> [WORK INSTRUCTIONS] Repeat word for word the lines from the top of the records through the line containing "Frame 152 of 152", and skip the pictures.

· · · · ·

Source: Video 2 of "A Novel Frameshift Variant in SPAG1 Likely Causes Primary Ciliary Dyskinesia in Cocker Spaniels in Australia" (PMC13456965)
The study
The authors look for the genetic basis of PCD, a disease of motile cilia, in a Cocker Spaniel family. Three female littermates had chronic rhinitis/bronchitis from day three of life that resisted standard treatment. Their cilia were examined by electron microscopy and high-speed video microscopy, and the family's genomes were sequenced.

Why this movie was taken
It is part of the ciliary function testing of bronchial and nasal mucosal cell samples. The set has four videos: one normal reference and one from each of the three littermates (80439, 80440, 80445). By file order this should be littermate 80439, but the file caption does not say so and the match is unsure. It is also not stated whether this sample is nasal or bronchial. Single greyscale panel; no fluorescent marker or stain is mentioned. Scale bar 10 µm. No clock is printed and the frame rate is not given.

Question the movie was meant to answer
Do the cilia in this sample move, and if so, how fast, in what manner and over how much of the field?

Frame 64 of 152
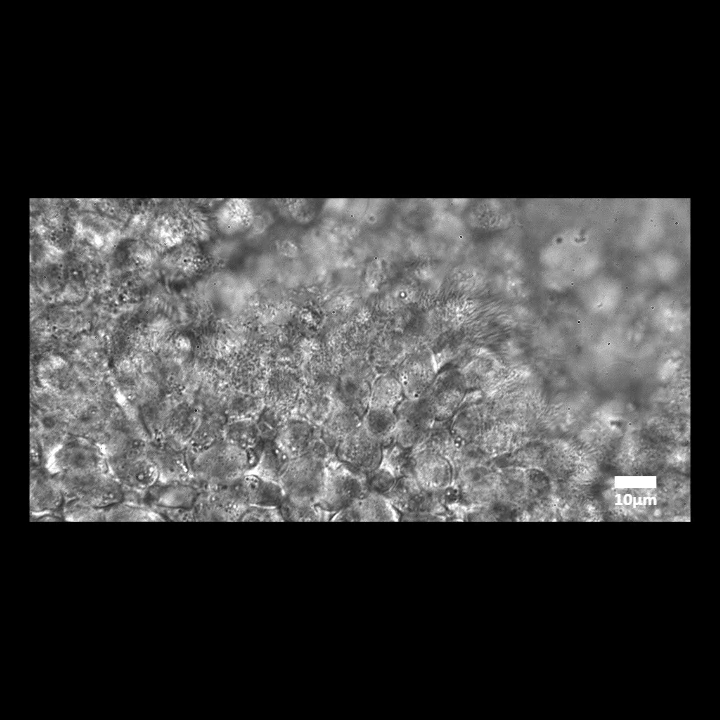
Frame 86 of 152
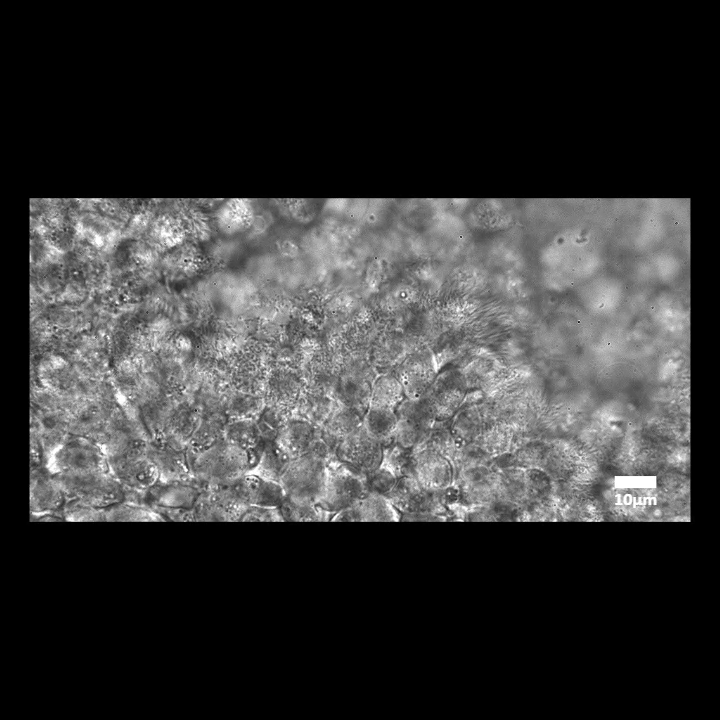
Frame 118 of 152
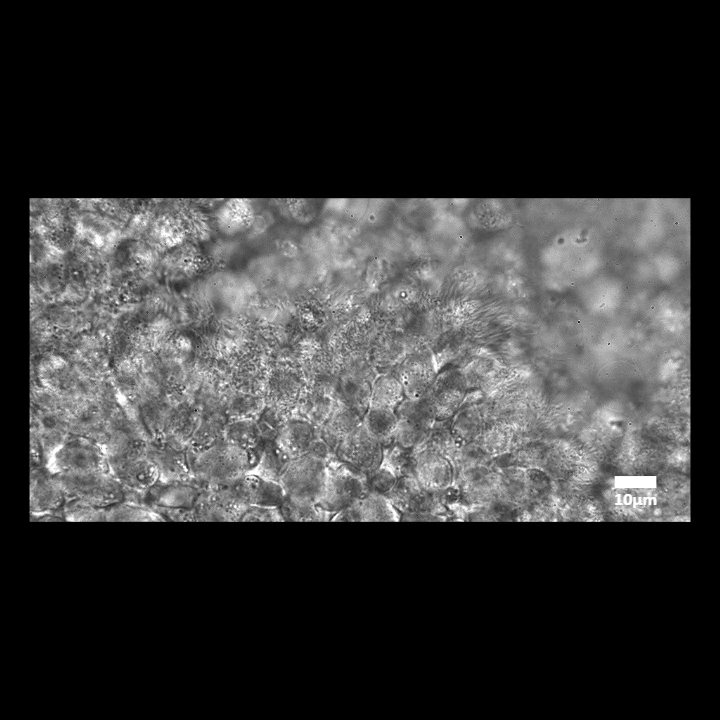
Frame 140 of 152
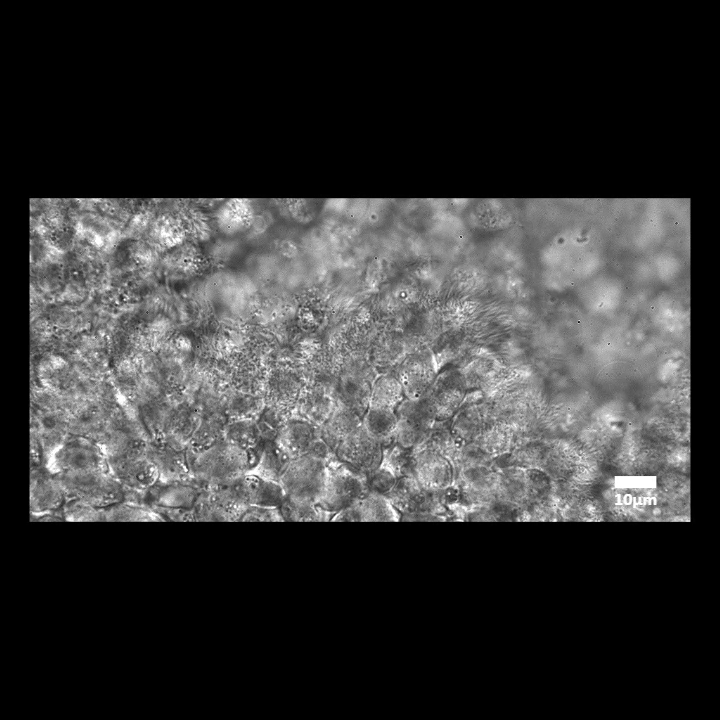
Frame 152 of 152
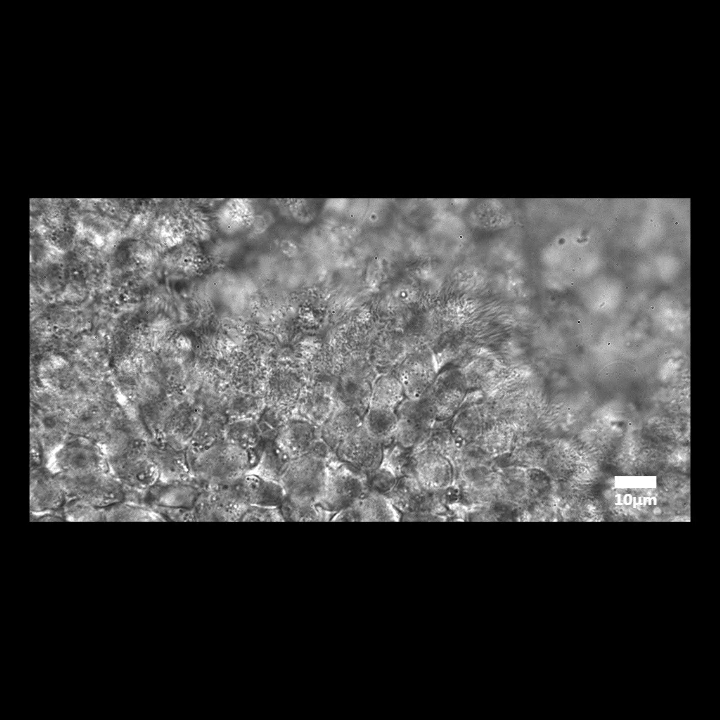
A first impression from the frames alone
A ciliary patch switches position once and then holds, instead of oscillating. In the kymograph the structure keeps one position for about 78 frames, crosses two to three micrometres in about 17 frames, and then holds the new position for about 45 frames. A return begins only near the end. Features directly on either side show the shared rocking but no such step, so drift of the preparation cannot explain it. A weak sinusoidal beat should keep moving through its cycle. A long hold at each end looks more like a cilium bundle with two preferred bends and rare switching between them. From established knowledge, normal bending needs dynein activity to alternate between opposite sides of the axoneme. My inference is that here the motors can still bend the shaft but the switch is delayed. A normal stroke includes only a short rest, and the normal fringe repeats in 75-80 frames, if the frame rates match. A bundle pushed by a neighbour or by mucus could also step and hold.

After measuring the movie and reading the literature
A slow ciliary patch rests, sweeps, rests
In a sick dog's airway sheet one small patch creeps, moves 2-3 micrometres in a quick sweep, nearly stops and starts back, which fits part of one slow ciliary beat and does not show a two-position switch.

The movement is real, in 1 patch, with one full sweep and one cut-off return. The tests that would fix its cause, a repeated cycle, single cilia in profile and a known frame rate, cannot be run on these clips.

After the shared rocking is removed, a patch near x 165, y 400 moves about 2-3 um, fastest in frames 77-92. A still reference area shows no step by the same measure, and rocking is small at that time. The holds are weaker than the first reader described: the patch creeps early, is nearly still only in about frames 55-67, slows after the sweep, and is returning by frames 142-150.

One and a half transitions cannot tell two preferred states from one slow beat. With no sweep before frame 77, a full cycle of this patch would last at least about 146 frames, against lag minima mostly of 56-80 in the normal fringe, if frame rates match. That is inference from a single patch.

Similar brief sweeps occur elsewhere: 13 of 56 moving tiles in this movie, though the eight highest fall in only four places, 15 of 58 in S4, 0 of 5 in S3, and 4 of 70 in the normal, all at one end of its fringe. In S4, two of four plotted lines clearly show slow drift and then a quick sweep. So the pattern is commoner in two affected movies than in the one normal movie, but one movie per dog does not allow a claim about affected dogs in general.

Several measurements go against a general lengthening of pauses. Intervals between speed peaks are not longer in affected movies (medians 59 and 48.5 frames, against 64.5), although short clips hide long ones. Sweeps are wider, not preserved (16.3 and 14.6 against 11.3). Two patches in this movie cycle every 77 and 88 frames, close to the normal movie. Typical peak-to-median speed differs little (2.13 and 2.49 against 1.87).

A fast stroke, slowed drift and recovery is the ordinary plan of isolated mouse tracheal cilia, and stroke pauses have been measured in human PCD by Papon and colleagues. The source paper reports residual slow beating but no timing within the beat.

I confirm the observation and do not support the switching reading. Part of a slow ciliary beat is most likely, about 60%. Passive displacement remains at about 25%, because single cilia are not resolved. Dynein switching is untested here. What is left as new is one example in a SPAG1 dog sample.

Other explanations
1. Passive displacement by neighbours, fluid, loose material or an optical shadow of a cell above (about 25%). For: small patch, cilia poorly resolved, some other slow patches look out of focus. Against: region looks ciliated, return begins, S4 shows similar motion in a visible fringe. Not excluded.

2. Two-state bundle with delayed dynein switching (about 7%). For: two dark positions and a quick transition. Against: one and a half transitions in 1 patch cannot show two preferred states; the holds creep; at least two other patches cycle smoothly.

3. Stage drift, focus or splice artefact (about 3%). Against: survives registration, is local, and the still reference area shows no step.

4. Irregular, non-periodic motion (about 5%): only one sweep is recorded, so periodicity is untested.

Vibration explains the tiles near x 600-630, y 417-435, excluded from the counts, but not this patch.

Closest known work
NEAREST: PMC3562218 (opened), Papon 2012, human PCD. It times the power stroke, recovery, and pauses after each stroke in single cilia, and states all quantitative parameters differ between PCD and non-PCD groups. Same: stroke-and-pause timing is a known altered feature of PCD. Left as new: only an example in one patch of a SPAG1 dog sample, without single-cilium resolution or a clock.

PMC6197291 (opened), isolated mouse tracheal cilia: fast effective stroke, slowed drift, recovery. Same temporal plan in normal axonemes.

PMC8471803 (opened), review: lists 'virtually immotile' pattern and pauses after each stroke as known measures.

PMC12347484 (opened), CFAP300 PCD: both arms lost, residual 0.9-1.25 Hz; no stroke timing seen.

PMC6249098 (opened): switching hypothesis; no bistable PCD cilia in the passages read.

PMC13762244 (opened): lower beat frequency in PCD cultures (3.62 v 9.61 Hz).

PMC3555703 (opened): planar strokes; no pauses in the passages read.

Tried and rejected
Rigid drift: rejected by registration. Phase-correlation registration failed on a software argument and was replaced by least squares. Uniqueness of the patch: rejected. Absence from the normal: rejected, 4 of 70 tiles. My earlier claims that sweep duration is near normal and that waiting is lengthened generally: withdrawn, since FWHM is longer (16.3 and 14.6 v 11.3) and peak intervals are not longer (59 and 48.5 v 64.5). My use of the 77- and 88-frame cycles as evidence of slowing: withdrawn, since the normal fringe gives similar lags. Retrace of outgoing and return paths: inconclusive, return cut off. Travelling wave: an area to the left changes at about frames 34-39, but the maps did not establish one wave. Frame rate: not recoverable. Literature searches 18 and 25 found no SPAG1 beat-pattern study in open text; that is not proof that none exists.

· · · · ·

> [RESULT OF THIS EXERCISE]
Source: Video 2 of "A Novel Frameshift Variant in SPAG1 Likely Causes Primary Ciliary Dyskinesia in Cocker Spaniels in Australia" (PMC13456965)
The study
The authors look for the genetic basis of PCD, a disease of motile cilia, in a Cocker Spaniel family. Three female littermates had chronic rhinitis/bronchitis from day three of life that resisted standard treatment. Their cilia were examined by electron microscopy and high-speed video microscopy, and the family's genomes were sequenced.

Why this movie was taken
It is part of the ciliary function testing of bronchial and nasal mucosal cell samples. The set has four videos: one normal reference and one from each of the three littermates (80439, 80440, 80445). By file order this should be littermate 80439, but the file caption does not say so and the match is unsure. It is also not stated whether this sample is nasal or bronchial. Single greyscale panel; no fluorescent marker or stain is mentioned. Scale bar 10 µm. No clock is printed and the frame rate is not given.

Question the movie was meant to answer
Do the cilia in this sample move, and if so, how fast, in what manner and over how much of the field?

Frame 64 of 152
Frame 86 of 152
Frame 118 of 152
Frame 140 of 152
Frame 152 of 152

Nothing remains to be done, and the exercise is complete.